**WORK REQUEST**
From the first line to the last, retype the records exactly without their images.
***
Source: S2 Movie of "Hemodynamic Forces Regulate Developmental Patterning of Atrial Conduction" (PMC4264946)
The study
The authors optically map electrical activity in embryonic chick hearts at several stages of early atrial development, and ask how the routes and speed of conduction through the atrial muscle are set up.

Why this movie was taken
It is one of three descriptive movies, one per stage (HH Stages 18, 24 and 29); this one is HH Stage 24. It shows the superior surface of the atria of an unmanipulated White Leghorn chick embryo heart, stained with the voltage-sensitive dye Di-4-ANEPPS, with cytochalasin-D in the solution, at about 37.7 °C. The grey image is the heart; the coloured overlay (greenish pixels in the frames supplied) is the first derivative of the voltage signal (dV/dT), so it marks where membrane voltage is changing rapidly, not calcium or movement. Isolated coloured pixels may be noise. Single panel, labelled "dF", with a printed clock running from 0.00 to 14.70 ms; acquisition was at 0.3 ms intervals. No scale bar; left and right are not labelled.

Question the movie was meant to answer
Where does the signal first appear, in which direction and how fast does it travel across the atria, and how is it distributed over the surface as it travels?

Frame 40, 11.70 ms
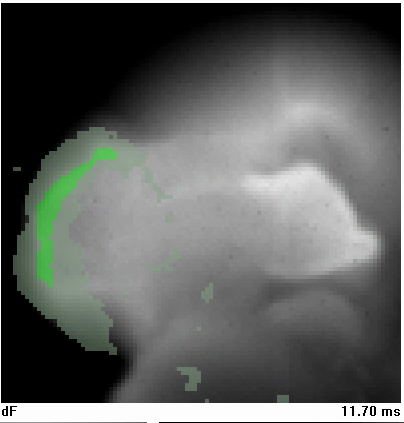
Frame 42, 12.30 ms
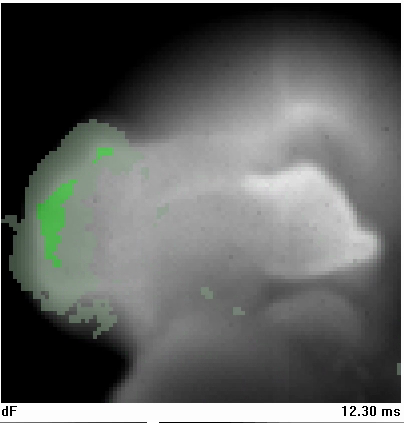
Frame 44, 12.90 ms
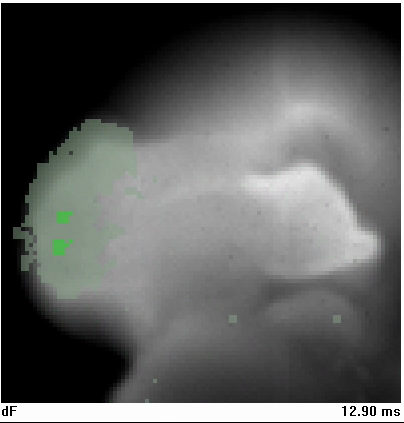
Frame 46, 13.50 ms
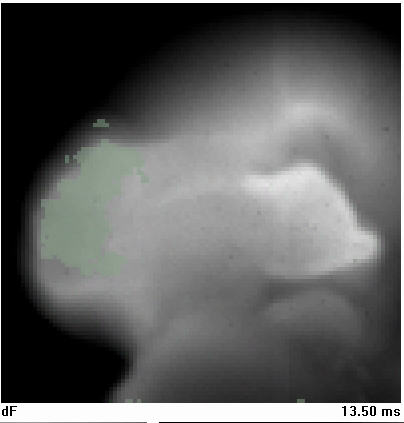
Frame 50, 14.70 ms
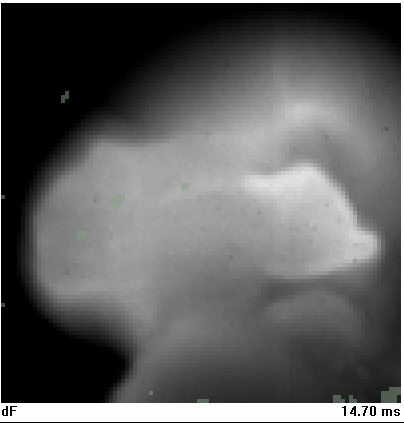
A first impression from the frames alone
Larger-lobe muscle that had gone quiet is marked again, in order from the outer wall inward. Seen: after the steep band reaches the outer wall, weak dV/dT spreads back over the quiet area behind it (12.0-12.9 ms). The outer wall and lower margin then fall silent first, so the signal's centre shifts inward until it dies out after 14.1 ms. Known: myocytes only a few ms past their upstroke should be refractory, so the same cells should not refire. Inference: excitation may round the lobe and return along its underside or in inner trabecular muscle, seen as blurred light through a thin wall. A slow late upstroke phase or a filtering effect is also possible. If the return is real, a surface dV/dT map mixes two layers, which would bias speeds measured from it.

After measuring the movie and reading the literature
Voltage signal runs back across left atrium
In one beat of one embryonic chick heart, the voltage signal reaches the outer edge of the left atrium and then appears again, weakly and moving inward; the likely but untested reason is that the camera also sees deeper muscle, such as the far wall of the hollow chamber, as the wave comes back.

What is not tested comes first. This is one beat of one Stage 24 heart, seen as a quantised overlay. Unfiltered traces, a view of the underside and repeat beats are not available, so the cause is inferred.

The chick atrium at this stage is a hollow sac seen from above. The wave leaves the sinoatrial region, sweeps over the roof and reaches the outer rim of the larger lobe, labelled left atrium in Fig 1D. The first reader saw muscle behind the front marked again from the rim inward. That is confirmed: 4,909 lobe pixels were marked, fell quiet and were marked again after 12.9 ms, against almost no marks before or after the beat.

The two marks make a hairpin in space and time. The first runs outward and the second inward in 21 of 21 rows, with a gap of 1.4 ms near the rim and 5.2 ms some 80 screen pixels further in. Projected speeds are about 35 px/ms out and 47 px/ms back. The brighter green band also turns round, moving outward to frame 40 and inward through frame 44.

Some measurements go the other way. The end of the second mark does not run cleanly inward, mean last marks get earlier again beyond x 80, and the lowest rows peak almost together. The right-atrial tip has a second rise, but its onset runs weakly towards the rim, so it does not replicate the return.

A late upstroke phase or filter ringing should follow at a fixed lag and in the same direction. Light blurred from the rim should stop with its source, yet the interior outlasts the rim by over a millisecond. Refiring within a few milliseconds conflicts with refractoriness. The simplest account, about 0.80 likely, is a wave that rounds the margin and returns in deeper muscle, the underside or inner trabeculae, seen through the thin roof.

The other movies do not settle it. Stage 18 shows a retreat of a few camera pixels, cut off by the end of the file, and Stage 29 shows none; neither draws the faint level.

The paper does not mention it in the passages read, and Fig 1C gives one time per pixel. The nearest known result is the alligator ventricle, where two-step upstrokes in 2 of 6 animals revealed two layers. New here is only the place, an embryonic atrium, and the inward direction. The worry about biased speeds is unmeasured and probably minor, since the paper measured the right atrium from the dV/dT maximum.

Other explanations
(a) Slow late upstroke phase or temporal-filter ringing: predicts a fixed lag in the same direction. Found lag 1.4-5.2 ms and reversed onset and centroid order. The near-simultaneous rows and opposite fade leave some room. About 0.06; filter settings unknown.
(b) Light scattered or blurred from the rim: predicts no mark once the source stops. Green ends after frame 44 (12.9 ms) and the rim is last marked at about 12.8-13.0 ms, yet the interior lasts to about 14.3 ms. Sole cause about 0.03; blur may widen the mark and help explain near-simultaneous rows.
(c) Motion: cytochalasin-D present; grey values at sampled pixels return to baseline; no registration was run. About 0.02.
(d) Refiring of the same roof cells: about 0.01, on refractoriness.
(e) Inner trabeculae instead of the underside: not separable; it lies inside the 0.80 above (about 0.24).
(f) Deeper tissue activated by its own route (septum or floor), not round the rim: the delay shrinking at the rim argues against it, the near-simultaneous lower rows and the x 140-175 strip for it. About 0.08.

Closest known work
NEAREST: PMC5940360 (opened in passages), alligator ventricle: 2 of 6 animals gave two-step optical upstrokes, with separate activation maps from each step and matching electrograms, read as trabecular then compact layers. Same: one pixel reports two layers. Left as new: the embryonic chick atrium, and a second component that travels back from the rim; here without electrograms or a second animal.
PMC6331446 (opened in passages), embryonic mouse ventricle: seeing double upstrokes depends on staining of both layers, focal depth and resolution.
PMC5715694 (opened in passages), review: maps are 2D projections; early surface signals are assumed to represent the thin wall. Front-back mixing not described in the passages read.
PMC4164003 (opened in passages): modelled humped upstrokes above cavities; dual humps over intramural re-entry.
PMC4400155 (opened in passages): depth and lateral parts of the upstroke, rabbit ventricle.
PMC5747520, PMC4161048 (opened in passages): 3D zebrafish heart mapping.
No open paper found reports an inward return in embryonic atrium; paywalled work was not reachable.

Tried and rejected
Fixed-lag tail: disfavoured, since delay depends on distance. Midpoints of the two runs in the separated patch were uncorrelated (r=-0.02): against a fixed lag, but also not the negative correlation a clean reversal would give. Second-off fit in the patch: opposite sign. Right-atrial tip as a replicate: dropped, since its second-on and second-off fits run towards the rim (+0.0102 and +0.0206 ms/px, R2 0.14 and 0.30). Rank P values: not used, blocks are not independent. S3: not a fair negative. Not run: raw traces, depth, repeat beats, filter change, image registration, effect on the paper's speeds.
***
**RESULT**
Source: S2 Movie of "Hemodynamic Forces Regulate Developmental Patterning of Atrial Conduction" (PMC4264946)
The study
The authors optically map electrical activity in embryonic chick hearts at several stages of early atrial development, and ask how the routes and speed of conduction through the atrial muscle are set up.

Why this movie was taken
It is one of three descriptive movies, one per stage (HH Stages 18, 24 and 29); this one is HH Stage 24. It shows the superior surface of the atria of an unmanipulated White Leghorn chick embryo heart, stained with the voltage-sensitive dye Di-4-ANEPPS, with cytochalasin-D in the solution, at about 37.7 °C. The grey image is the heart; the coloured overlay (greenish pixels in the frames supplied) is the first derivative of the voltage signal (dV/dT), so it marks where membrane voltage is changing rapidly, not calcium or movement. Isolated coloured pixels may be noise. Single panel, labelled "dF", with a printed clock running from 0.00 to 14.70 ms; acquisition was at 0.3 ms intervals. No scale bar; left and right are not labelled.

Question the movie was meant to answer
Where does the signal first appear, in which direction and how fast does it travel across the atria, and how is it distributed over the surface as it travels?

Frame 40, 11.70 ms
Frame 42, 12.30 ms
Frame 44, 12.90 ms
Frame 46, 13.50 ms
Frame 50, 14.70 ms
A first impression from the frames alone
Larger-lobe muscle that had gone quiet is marked again, in order from the outer wall inward. Seen: after the steep band reaches the outer wall, weak dV/dT spreads back over the quiet area behind it (12.0-12.9 ms). The outer wall and lower margin then fall silent first, so the signal's centre shifts inward until it dies out after 14.1 ms. Known: myocytes only a few ms past their upstroke should be refractory, so the same cells should not refire. Inference: excitation may round the lobe and return along its underside or in inner trabecular muscle, seen as blurred light through a thin wall. A slow late upstroke phase or a filtering effect is also possible. If the return is real, a surface dV/dT map mixes two layers, which would bias speeds measured from it.

After measuring the movie and reading the literature
Voltage signal runs back across left atrium
In one beat of one embryonic chick heart, the voltage signal reaches the outer edge of the left atrium and then appears again, weakly and moving inward; the likely but untested reason is that the camera also sees deeper muscle, such as the far wall of the hollow chamber, as the wave comes back.

What is not tested comes first. This is one beat of one Stage 24 heart, seen as a quantised overlay. Unfiltered traces, a view of the underside and repeat beats are not available, so the cause is inferred.

The chick atrium at this stage is a hollow sac seen from above. The wave leaves the sinoatrial region, sweeps over the roof and reaches the outer rim of the larger lobe, labelled left atrium in Fig 1D. The first reader saw muscle behind the front marked again from the rim inward. That is confirmed: 4,909 lobe pixels were marked, fell quiet and were marked again after 12.9 ms, against almost no marks before or after the beat.

The two marks make a hairpin in space and time. The first runs outward and the second inward in 21 of 21 rows, with a gap of 1.4 ms near the rim and 5.2 ms some 80 screen pixels further in. Projected speeds are about 35 px/ms out and 47 px/ms back. The brighter green band also turns round, moving outward to frame 40 and inward through frame 44.

Some measurements go the other way. The end of the second mark does not run cleanly inward, mean last marks get earlier again beyond x 80, and the lowest rows peak almost together. The right-atrial tip has a second rise, but its onset runs weakly towards the rim, so it does not replicate the return.

A late upstroke phase or filter ringing should follow at a fixed lag and in the same direction. Light blurred from the rim should stop with its source, yet the interior outlasts the rim by over a millisecond. Refiring within a few milliseconds conflicts with refractoriness. The simplest account, about 0.80 likely, is a wave that rounds the margin and returns in deeper muscle, the underside or inner trabeculae, seen through the thin roof.

The other movies do not settle it. Stage 18 shows a retreat of a few camera pixels, cut off by the end of the file, and Stage 29 shows none; neither draws the faint level.

The paper does not mention it in the passages read, and Fig 1C gives one time per pixel. The nearest known result is the alligator ventricle, where two-step upstrokes in 2 of 6 animals revealed two layers. New here is only the place, an embryonic atrium, and the inward direction. The worry about biased speeds is unmeasured and probably minor, since the paper measured the right atrium from the dV/dT maximum.

Other explanations
(a) Slow late upstroke phase or temporal-filter ringing: predicts a fixed lag in the same direction. Found lag 1.4-5.2 ms and reversed onset and centroid order. The near-simultaneous rows and opposite fade leave some room. About 0.06; filter settings unknown.
(b) Light scattered or blurred from the rim: predicts no mark once the source stops. Green ends after frame 44 (12.9 ms) and the rim is last marked at about 12.8-13.0 ms, yet the interior lasts to about 14.3 ms. Sole cause about 0.03; blur may widen the mark and help explain near-simultaneous rows.
(c) Motion: cytochalasin-D present; grey values at sampled pixels return to baseline; no registration was run. About 0.02.
(d) Refiring of the same roof cells: about 0.01, on refractoriness.
(e) Inner trabeculae instead of the underside: not separable; it lies inside the 0.80 above (about 0.24).
(f) Deeper tissue activated by its own route (septum or floor), not round the rim: the delay shrinking at the rim argues against it, the near-simultaneous lower rows and the x 140-175 strip for it. About 0.08.

Closest known work
NEAREST: PMC5940360 (opened in passages), alligator ventricle: 2 of 6 animals gave two-step optical upstrokes, with separate activation maps from each step and matching electrograms, read as trabecular then compact layers. Same: one pixel reports two layers. Left as new: the embryonic chick atrium, and a second component that travels back from the rim; here without electrograms or a second animal.
PMC6331446 (opened in passages), embryonic mouse ventricle: seeing double upstrokes depends on staining of both layers, focal depth and resolution.
PMC5715694 (opened in passages), review: maps are 2D projections; early surface signals are assumed to represent the thin wall. Front-back mixing not described in the passages read.
PMC4164003 (opened in passages): modelled humped upstrokes above cavities; dual humps over intramural re-entry.
PMC4400155 (opened in passages): depth and lateral parts of the upstroke, rabbit ventricle.
PMC5747520, PMC4161048 (opened in passages): 3D zebrafish heart mapping.
No open paper found reports an inward return in embryonic atrium; paywalled work was not reachable.

Tried and rejected
Fixed-lag tail: disfavoured, since delay depends on distance. Midpoints of the two runs in the separated patch were uncorrelated (r=-0.02): against a fixed lag, but also not the negative correlation a clean reversal would give. Second-off fit in the patch: opposite sign. Right-atrial tip as a replicate: dropped, since its second-on and second-off fits run towards the rim (+0.0102 and +0.0206 ms/px, R2 0.14 and 0.30). Rank P values: not used, blocks are not independent. S3: not a fair negative. Not run: raw traces, depth, repeat beats, filter change, image registration, effect on the paper's speeds.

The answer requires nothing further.